:: Exercise inputs ::

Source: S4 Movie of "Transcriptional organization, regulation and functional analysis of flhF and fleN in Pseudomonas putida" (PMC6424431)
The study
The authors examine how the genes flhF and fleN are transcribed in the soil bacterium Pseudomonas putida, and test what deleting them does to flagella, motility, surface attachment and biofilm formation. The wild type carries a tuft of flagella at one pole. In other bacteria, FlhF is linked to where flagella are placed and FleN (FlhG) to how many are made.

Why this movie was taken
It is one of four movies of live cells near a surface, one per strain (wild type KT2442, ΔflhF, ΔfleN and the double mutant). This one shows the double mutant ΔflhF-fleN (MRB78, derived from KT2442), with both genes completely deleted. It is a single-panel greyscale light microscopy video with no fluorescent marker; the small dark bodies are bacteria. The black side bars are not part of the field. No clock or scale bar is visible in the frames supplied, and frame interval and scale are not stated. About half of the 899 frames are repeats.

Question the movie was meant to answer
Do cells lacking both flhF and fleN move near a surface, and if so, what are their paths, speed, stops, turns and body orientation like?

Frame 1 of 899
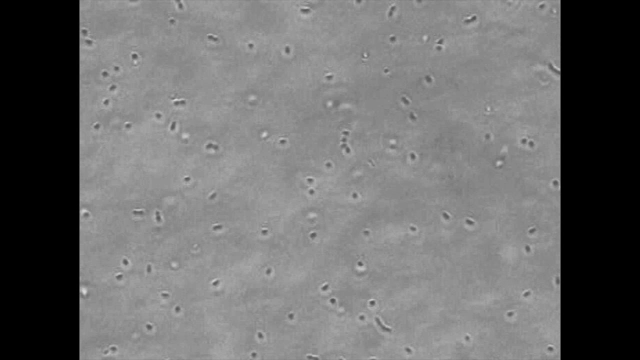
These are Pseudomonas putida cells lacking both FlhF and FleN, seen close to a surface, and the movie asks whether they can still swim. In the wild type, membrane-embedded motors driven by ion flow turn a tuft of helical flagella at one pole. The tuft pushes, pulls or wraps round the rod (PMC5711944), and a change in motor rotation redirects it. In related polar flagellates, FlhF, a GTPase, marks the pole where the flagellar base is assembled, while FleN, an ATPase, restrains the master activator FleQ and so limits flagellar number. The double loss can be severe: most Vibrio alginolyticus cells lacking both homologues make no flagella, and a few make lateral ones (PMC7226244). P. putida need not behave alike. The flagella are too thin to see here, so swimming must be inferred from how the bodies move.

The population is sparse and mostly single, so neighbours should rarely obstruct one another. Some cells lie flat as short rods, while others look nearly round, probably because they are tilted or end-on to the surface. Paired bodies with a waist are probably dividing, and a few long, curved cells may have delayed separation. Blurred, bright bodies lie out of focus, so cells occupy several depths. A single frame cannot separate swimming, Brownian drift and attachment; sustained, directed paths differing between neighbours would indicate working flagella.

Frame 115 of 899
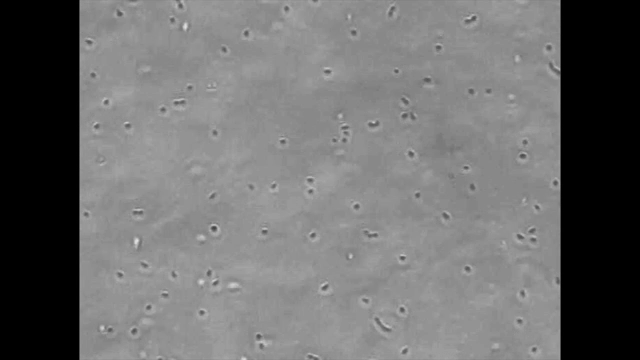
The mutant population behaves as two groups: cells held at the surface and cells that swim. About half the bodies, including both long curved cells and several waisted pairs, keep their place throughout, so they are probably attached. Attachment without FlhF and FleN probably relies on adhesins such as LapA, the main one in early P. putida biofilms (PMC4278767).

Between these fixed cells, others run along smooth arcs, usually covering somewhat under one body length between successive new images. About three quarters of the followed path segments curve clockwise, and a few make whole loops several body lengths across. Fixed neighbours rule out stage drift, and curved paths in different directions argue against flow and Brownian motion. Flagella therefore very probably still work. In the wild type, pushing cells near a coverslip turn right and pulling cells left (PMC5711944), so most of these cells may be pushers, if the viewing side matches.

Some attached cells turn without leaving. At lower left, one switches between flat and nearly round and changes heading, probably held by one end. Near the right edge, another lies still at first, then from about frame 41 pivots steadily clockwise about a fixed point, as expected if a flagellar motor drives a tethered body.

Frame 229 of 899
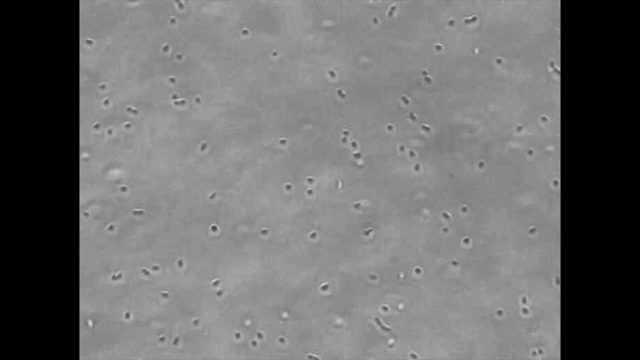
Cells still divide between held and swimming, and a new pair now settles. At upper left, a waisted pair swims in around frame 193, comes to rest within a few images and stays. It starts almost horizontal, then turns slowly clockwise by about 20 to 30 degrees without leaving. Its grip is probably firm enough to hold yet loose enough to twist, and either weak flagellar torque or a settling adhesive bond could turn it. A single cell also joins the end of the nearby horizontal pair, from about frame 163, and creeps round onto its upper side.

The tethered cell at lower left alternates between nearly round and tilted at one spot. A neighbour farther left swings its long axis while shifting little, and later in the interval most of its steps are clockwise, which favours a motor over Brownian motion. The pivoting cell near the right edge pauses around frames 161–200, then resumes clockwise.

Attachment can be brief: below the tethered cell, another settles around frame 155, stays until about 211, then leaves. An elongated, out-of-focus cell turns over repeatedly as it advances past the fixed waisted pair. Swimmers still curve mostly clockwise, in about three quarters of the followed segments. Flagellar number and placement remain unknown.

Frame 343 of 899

:::

#### Problem to work on:
Output the records exactly, pictures excluded.

#### Task output:
Source: S4 Movie of "Transcriptional organization, regulation and functional analysis of flhF and fleN in Pseudomonas putida" (PMC6424431)
The study
The authors examine how the genes flhF and fleN are transcribed in the soil bacterium Pseudomonas putida, and test what deleting them does to flagella, motility, surface attachment and biofilm formation. The wild type carries a tuft of flagella at one pole. In other bacteria, FlhF is linked to where flagella are placed and FleN (FlhG) to how many are made.

Why this movie was taken
It is one of four movies of live cells near a surface, one per strain (wild type KT2442, ΔflhF, ΔfleN and the double mutant). This one shows the double mutant ΔflhF-fleN (MRB78, derived from KT2442), with both genes completely deleted. It is a single-panel greyscale light microscopy video with no fluorescent marker; the small dark bodies are bacteria. The black side bars are not part of the field. No clock or scale bar is visible in the frames supplied, and frame interval and scale are not stated. About half of the 899 frames are repeats.

Question the movie was meant to answer
Do cells lacking both flhF and fleN move near a surface, and if so, what are their paths, speed, stops, turns and body orientation like?

Frame 1 of 899
These are Pseudomonas putida cells lacking both FlhF and FleN, seen close to a surface, and the movie asks whether they can still swim. In the wild type, membrane-embedded motors driven by ion flow turn a tuft of helical flagella at one pole. The tuft pushes, pulls or wraps round the rod (PMC5711944), and a change in motor rotation redirects it. In related polar flagellates, FlhF, a GTPase, marks the pole where the flagellar base is assembled, while FleN, an ATPase, restrains the master activator FleQ and so limits flagellar number. The double loss can be severe: most Vibrio alginolyticus cells lacking both homologues make no flagella, and a few make lateral ones (PMC7226244). P. putida need not behave alike. The flagella are too thin to see here, so swimming must be inferred from how the bodies move.

The population is sparse and mostly single, so neighbours should rarely obstruct one another. Some cells lie flat as short rods, while others look nearly round, probably because they are tilted or end-on to the surface. Paired bodies with a waist are probably dividing, and a few long, curved cells may have delayed separation. Blurred, bright bodies lie out of focus, so cells occupy several depths. A single frame cannot separate swimming, Brownian drift and attachment; sustained, directed paths differing between neighbours would indicate working flagella.

Frame 115 of 899
The mutant population behaves as two groups: cells held at the surface and cells that swim. About half the bodies, including both long curved cells and several waisted pairs, keep their place throughout, so they are probably attached. Attachment without FlhF and FleN probably relies on adhesins such as LapA, the main one in early P. putida biofilms (PMC4278767).

Between these fixed cells, others run along smooth arcs, usually covering somewhat under one body length between successive new images. About three quarters of the followed path segments curve clockwise, and a few make whole loops several body lengths across. Fixed neighbours rule out stage drift, and curved paths in different directions argue against flow and Brownian motion. Flagella therefore very probably still work. In the wild type, pushing cells near a coverslip turn right and pulling cells left (PMC5711944), so most of these cells may be pushers, if the viewing side matches.

Some attached cells turn without leaving. At lower left, one switches between flat and nearly round and changes heading, probably held by one end. Near the right edge, another lies still at first, then from about frame 41 pivots steadily clockwise about a fixed point, as expected if a flagellar motor drives a tethered body.

Frame 229 of 899
Cells still divide between held and swimming, and a new pair now settles. At upper left, a waisted pair swims in around frame 193, comes to rest within a few images and stays. It starts almost horizontal, then turns slowly clockwise by about 20 to 30 degrees without leaving. Its grip is probably firm enough to hold yet loose enough to twist, and either weak flagellar torque or a settling adhesive bond could turn it. A single cell also joins the end of the nearby horizontal pair, from about frame 163, and creeps round onto its upper side.

The tethered cell at lower left alternates between nearly round and tilted at one spot. A neighbour farther left swings its long axis while shifting little, and later in the interval most of its steps are clockwise, which favours a motor over Brownian motion. The pivoting cell near the right edge pauses around frames 161–200, then resumes clockwise.

Attachment can be brief: below the tethered cell, another settles around frame 155, stays until about 211, then leaves. An elongated, out-of-focus cell turns over repeatedly as it advances past the fixed waisted pair. Swimmers still curve mostly clockwise, in about three quarters of the followed segments. Flagellar number and placement remain unknown.

Frame 343 of 899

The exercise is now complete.